→ Exercise inputs
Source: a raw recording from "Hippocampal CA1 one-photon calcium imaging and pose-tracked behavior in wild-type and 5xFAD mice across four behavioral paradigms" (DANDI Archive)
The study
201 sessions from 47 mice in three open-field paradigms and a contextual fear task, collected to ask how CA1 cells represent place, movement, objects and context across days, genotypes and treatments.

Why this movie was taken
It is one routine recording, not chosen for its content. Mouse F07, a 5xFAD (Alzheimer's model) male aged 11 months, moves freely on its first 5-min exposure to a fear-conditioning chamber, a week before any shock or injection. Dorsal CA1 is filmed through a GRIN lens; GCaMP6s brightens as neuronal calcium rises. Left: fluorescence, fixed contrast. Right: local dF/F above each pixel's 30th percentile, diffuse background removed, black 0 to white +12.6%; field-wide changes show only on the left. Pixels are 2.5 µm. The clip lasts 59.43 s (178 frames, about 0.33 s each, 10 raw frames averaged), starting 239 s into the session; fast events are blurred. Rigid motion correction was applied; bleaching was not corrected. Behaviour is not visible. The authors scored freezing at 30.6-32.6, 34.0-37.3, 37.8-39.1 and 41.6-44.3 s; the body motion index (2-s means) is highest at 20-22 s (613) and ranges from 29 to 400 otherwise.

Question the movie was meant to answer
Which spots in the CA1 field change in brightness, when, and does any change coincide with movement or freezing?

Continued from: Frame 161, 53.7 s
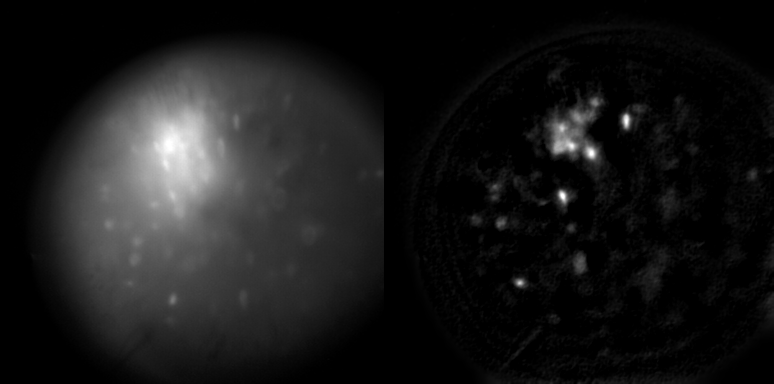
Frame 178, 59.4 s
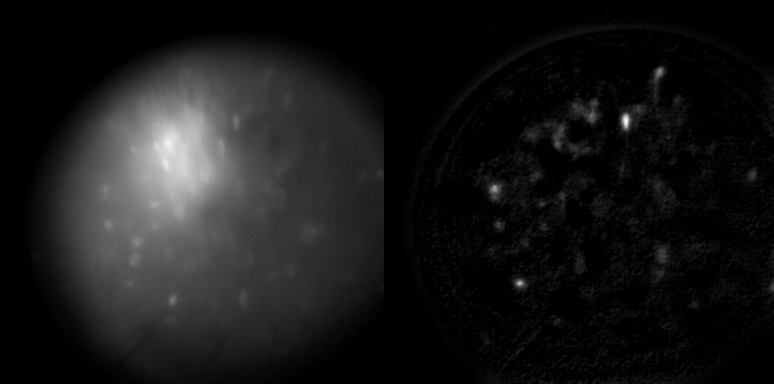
The core's surge runs out over several seconds while brief bursts pass through separate neurons. The compact source at the core's lower right is strong until 54.7 s, then a broad, lumpy signal brightens beside it by 55.7 s and declines to a dim, broken ring by 59.4 s, probably as calcium clears in several cells and out-of-focus light fades. Movement is fairly strong at 54-56 s, yet fluorescence across the whole field does not rise with it, unlike at 20-22 and 28-30 s.

The patch's lower-edge neuron drops sharply by 54.4 s, with a small bump at 55.1 s. After sinking by 57 s it brightens weakly again near 57.8 s, so it probably fires a little more rather than merely decaying. A cell just below it flares at 54.1 s, and another to its left at 55.4 s; each fades within about 1-2 s, suggesting short bursts.

The cell above the right flank weakens until 57.1 s, then recovers steadily to the end, probably with renewed firing, and the lower-left cell stays bright. By 59.4 s a new source near the upper right edge lights up with a thin tail, perhaps a dendrite. No freezing was scored, so CA1 activity here keeps turning over without it.

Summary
Dorsal CA1 neurons fire in bursts, calcium enters during spiking, and GCaMP6s reports each burst as a fast rise and slower fall. Only a small, changing subset is active at any moment. The upper-left cell stayed bright until about 26 s, then faded over the next 10 s. The lower cell was bright at the start, weak from about 14 to 20 s, bright again to about 36 s and then faded. Others flared briefly, often more than once: the lower-left neuron at 6.4, 28.2 and 41.3 s, the flank cell at 22.8, 25.9, 31.2 and 33.9 s, and the patch's lower-edge neuron at 40.0, 47.3 and 53.1 s, with a smaller event at that place at 17.8 s.

The hazy patch contains active sources. It surged near 14.8, 20.5, 30.9, 34.2, 42.3 and 53.7 s, often passing between neighbours. Late in the movie a cell above the right flank became steadily bright. By 59.4 s the strongest sources differed almost entirely from those at the start. Separately, fluorescence across the whole field fell about 18% from 13.4 to 17.5 s, while the border was displaced by about 5 µm, and peaked at 21.2 s. Opposite changes in different cells, and the upper-left cell's steady contrast through that swing, argue against bleaching, illumination or uniform refocusing as the sole cause.

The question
The movie answers this partly. It shows clearly which sources change and when: compare 0.0, 19.5, 29.2, 40.0 and 59.4 s. The clearest overlap with movement is field-wide, not cellular: diffuse fluorescence was highest (21.2 s) inside the 20-22 s movement peak and rose again during strong movement at 28-30 s, falling 8% as the first freezing bout began. But its recovery began near 18 s, it did not rise with movement at 54-56 s, and over the clip it barely tracked the motion index (r about 0.15 in 2-s bins, trend removed). It did follow speed in one minute of this mouse's open-field session (r about 0.8), but in four other mice, two 5xFAD and two wild-type, r ranged from -0.5 to 0.6. Neuropil, out-of-focus cells, blood flow and brain motion remain possible sources.

Patch surges overlapped the starts of two freezing bouts (30.6-30.9 and 33.6-34.2 s), the first building from about 29.5 s. The third and fourth bouts brought opposite changes in different cells, and comparable surges at 14.8, 20.5 and 53.7 s occurred without freezing. These overlaps do not establish a behavioural link. One minute, four bouts, one movement peak and possible brain motion are too little to test one.

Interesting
1. Several neurons fired repeatedly at unchanged positions; the lower-edge neuron burst at 40.0, 47.3 and 53.1 s, 6-7 s apart, with a tail that was clear in the first two. Such cells may have re-entered a preferred location or state, or be abnormally excitable, as reported for CA1 cells in 5xFAD slices [PMC8204558] and, during running but not quiet wakefulness, in APP/PS1 mice [PMC9723144]. Recurrence: fairly sure; cause: unknown. Test these events against position over the full session and in wild-type mice.

2. Neighbouring sources in the patch became active in turn (3.0-5.0 s, 14.1-14.8 s). This could reflect shared input or local interactions, but overlapping cells are an alternative, and the second run began just as the field border shifted. Confidence: low to moderate for the first, low for the second. Separate the sources computationally, compare their order with shuffled data, and repeat with two-photon imaging.

3. The upper-left cell held a steady contrast for about 25 s, then lost about 60% of it in raw fluorescence by 38 s, across both movement and freezing. Its firing may have slowed, or it may have drifted out of focus. Dimming: sure; cause: uncertain. Check whether it recovers across the session, using z-resolved imaging or a calcium-independent reference label.

→ Work instruction
Copy the data word for word and omit every picture.

→ Answer to the exercise
Source: a raw recording from "Hippocampal CA1 one-photon calcium imaging and pose-tracked behavior in wild-type and 5xFAD mice across four behavioral paradigms" (DANDI Archive)
The study
201 sessions from 47 mice in three open-field paradigms and a contextual fear task, collected to ask how CA1 cells represent place, movement, objects and context across days, genotypes and treatments.

Why this movie was taken
It is one routine recording, not chosen for its content. Mouse F07, a 5xFAD (Alzheimer's model) male aged 11 months, moves freely on its first 5-min exposure to a fear-conditioning chamber, a week before any shock or injection. Dorsal CA1 is filmed through a GRIN lens; GCaMP6s brightens as neuronal calcium rises. Left: fluorescence, fixed contrast. Right: local dF/F above each pixel's 30th percentile, diffuse background removed, black 0 to white +12.6%; field-wide changes show only on the left. Pixels are 2.5 µm. The clip lasts 59.43 s (178 frames, about 0.33 s each, 10 raw frames averaged), starting 239 s into the session; fast events are blurred. Rigid motion correction was applied; bleaching was not corrected. Behaviour is not visible. The authors scored freezing at 30.6-32.6, 34.0-37.3, 37.8-39.1 and 41.6-44.3 s; the body motion index (2-s means) is highest at 20-22 s (613) and ranges from 29 to 400 otherwise.

Question the movie was meant to answer
Which spots in the CA1 field change in brightness, when, and does any change coincide with movement or freezing?

Continued from: Frame 161, 53.7 s
Frame 178, 59.4 s
The core's surge runs out over several seconds while brief bursts pass through separate neurons. The compact source at the core's lower right is strong until 54.7 s, then a broad, lumpy signal brightens beside it by 55.7 s and declines to a dim, broken ring by 59.4 s, probably as calcium clears in several cells and out-of-focus light fades. Movement is fairly strong at 54-56 s, yet fluorescence across the whole field does not rise with it, unlike at 20-22 and 28-30 s.

The patch's lower-edge neuron drops sharply by 54.4 s, with a small bump at 55.1 s. After sinking by 57 s it brightens weakly again near 57.8 s, so it probably fires a little more rather than merely decaying. A cell just below it flares at 54.1 s, and another to its left at 55.4 s; each fades within about 1-2 s, suggesting short bursts.

The cell above the right flank weakens until 57.1 s, then recovers steadily to the end, probably with renewed firing, and the lower-left cell stays bright. By 59.4 s a new source near the upper right edge lights up with a thin tail, perhaps a dendrite. No freezing was scored, so CA1 activity here keeps turning over without it.

Summary
Dorsal CA1 neurons fire in bursts, calcium enters during spiking, and GCaMP6s reports each burst as a fast rise and slower fall. Only a small, changing subset is active at any moment. The upper-left cell stayed bright until about 26 s, then faded over the next 10 s. The lower cell was bright at the start, weak from about 14 to 20 s, bright again to about 36 s and then faded. Others flared briefly, often more than once: the lower-left neuron at 6.4, 28.2 and 41.3 s, the flank cell at 22.8, 25.9, 31.2 and 33.9 s, and the patch's lower-edge neuron at 40.0, 47.3 and 53.1 s, with a smaller event at that place at 17.8 s.

The hazy patch contains active sources. It surged near 14.8, 20.5, 30.9, 34.2, 42.3 and 53.7 s, often passing between neighbours. Late in the movie a cell above the right flank became steadily bright. By 59.4 s the strongest sources differed almost entirely from those at the start. Separately, fluorescence across the whole field fell about 18% from 13.4 to 17.5 s, while the border was displaced by about 5 µm, and peaked at 21.2 s. Opposite changes in different cells, and the upper-left cell's steady contrast through that swing, argue against bleaching, illumination or uniform refocusing as the sole cause.

The question
The movie answers this partly. It shows clearly which sources change and when: compare 0.0, 19.5, 29.2, 40.0 and 59.4 s. The clearest overlap with movement is field-wide, not cellular: diffuse fluorescence was highest (21.2 s) inside the 20-22 s movement peak and rose again during strong movement at 28-30 s, falling 8% as the first freezing bout began. But its recovery began near 18 s, it did not rise with movement at 54-56 s, and over the clip it barely tracked the motion index (r about 0.15 in 2-s bins, trend removed). It did follow speed in one minute of this mouse's open-field session (r about 0.8), but in four other mice, two 5xFAD and two wild-type, r ranged from -0.5 to 0.6. Neuropil, out-of-focus cells, blood flow and brain motion remain possible sources.

Patch surges overlapped the starts of two freezing bouts (30.6-30.9 and 33.6-34.2 s), the first building from about 29.5 s. The third and fourth bouts brought opposite changes in different cells, and comparable surges at 14.8, 20.5 and 53.7 s occurred without freezing. These overlaps do not establish a behavioural link. One minute, four bouts, one movement peak and possible brain motion are too little to test one.

Interesting
1. Several neurons fired repeatedly at unchanged positions; the lower-edge neuron burst at 40.0, 47.3 and 53.1 s, 6-7 s apart, with a tail that was clear in the first two. Such cells may have re-entered a preferred location or state, or be abnormally excitable, as reported for CA1 cells in 5xFAD slices [PMC8204558] and, during running but not quiet wakefulness, in APP/PS1 mice [PMC9723144]. Recurrence: fairly sure; cause: unknown. Test these events against position over the full session and in wild-type mice.

2. Neighbouring sources in the patch became active in turn (3.0-5.0 s, 14.1-14.8 s). This could reflect shared input or local interactions, but overlapping cells are an alternative, and the second run began just as the field border shifted. Confidence: low to moderate for the first, low for the second. Separate the sources computationally, compare their order with shuffled data, and repeat with two-photon imaging.

3. The upper-left cell held a steady contrast for about 25 s, then lost about 60% of it in raw fluorescence by 38 s, across both movement and freezing. Its firing may have slowed, or it may have drifted out of focus. Dimming: sure; cause: uncertain. Check whether it recovers across the session, using z-resolved imaging or a calcium-independent reference label.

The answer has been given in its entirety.